# What the task asks
Needed from the data below: all lines that contain the word "rings".

# The data
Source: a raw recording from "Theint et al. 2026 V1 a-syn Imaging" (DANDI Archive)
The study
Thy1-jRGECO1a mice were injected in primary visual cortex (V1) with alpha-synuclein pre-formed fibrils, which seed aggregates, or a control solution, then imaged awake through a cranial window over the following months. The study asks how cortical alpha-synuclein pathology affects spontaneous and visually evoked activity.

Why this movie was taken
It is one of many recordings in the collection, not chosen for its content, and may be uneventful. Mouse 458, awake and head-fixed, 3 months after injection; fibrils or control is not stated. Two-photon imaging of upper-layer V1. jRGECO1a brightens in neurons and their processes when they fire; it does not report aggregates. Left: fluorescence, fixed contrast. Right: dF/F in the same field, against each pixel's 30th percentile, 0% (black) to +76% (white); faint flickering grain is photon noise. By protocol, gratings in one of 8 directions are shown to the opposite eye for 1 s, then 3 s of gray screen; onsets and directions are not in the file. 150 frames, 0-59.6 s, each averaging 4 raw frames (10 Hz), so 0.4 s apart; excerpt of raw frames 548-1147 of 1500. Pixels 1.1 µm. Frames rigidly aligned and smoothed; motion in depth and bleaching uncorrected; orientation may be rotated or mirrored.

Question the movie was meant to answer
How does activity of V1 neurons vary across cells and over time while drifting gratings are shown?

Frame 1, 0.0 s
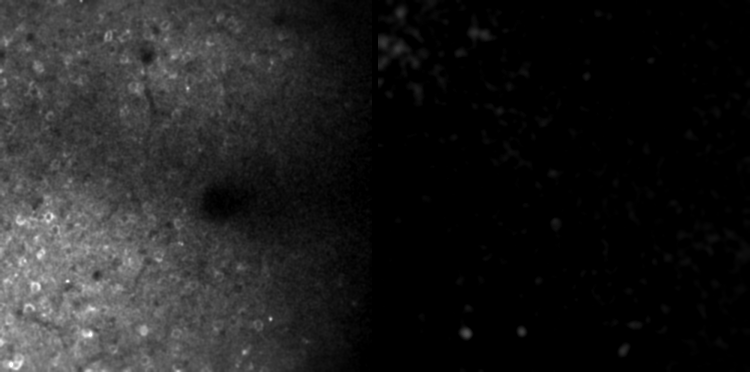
These are upper-layer neurons of mouse V1, mostly excitatory because the Thy1 promoter drives jRGECO1a chiefly in pyramidal cells. Many somata appear as rings, since the indicator fills the cytoplasm and is largely excluded from the nucleus, and the haze between them is neuropil, the mesh of dendrites and axons. Dark spots and thin dark lines are probably blood vessels, which lack indicator and absorb light; the largest dark patch may be a vessel shadow, and the tissue beyond it is too dim to judge activity well.

When a neuron spikes, calcium enters through voltage-gated channels and binds jRGECO1a, which brightens quickly. In V1 of Thy1-jRGECO1a mice it falls by half about 110-180 ms after the last response peak (PMC6181368), so a brief burst can be mostly gone one or two frames later. In mouse V1, individual neurons prefer particular grating directions, with neighbours mixed in preference, so each stimulus should recruit a sparse, scattered subset, modulated by arousal and running. The study asks whether seeded alpha-synuclein pathology alters this.

Right now the population is mostly quiet. Only a few separated somata stand modestly above baseline, with a weak, diffuse rise in one neuropil-rich corner far from them. Bright resting rings do not mean active cells: most show no dF/F. This could be gray screen or a weakly driving grating.

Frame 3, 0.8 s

# Written solution
These are upper-layer neurons of mouse V1, mostly excitatory because the Thy1 promoter drives jRGECO1a chiefly in pyramidal cells. Many somata appear as rings, since the indicator fills the cytoplasm and is largely excluded from the nucleus, and the haze between them is neuropil, the mesh of dendrites and axons. Dark spots and thin dark lines are probably blood vessels, which lack indicator and absorb light; the largest dark patch may be a vessel shadow, and the tissue beyond it is too dim to judge activity well.
Right now the population is mostly quiet. Only a few separated somata stand modestly above baseline, with a weak, diffuse rise in one neuropil-rich corner far from them. Bright resting rings do not mean active cells: most show no dF/F. This could be gray screen or a weakly driving grating.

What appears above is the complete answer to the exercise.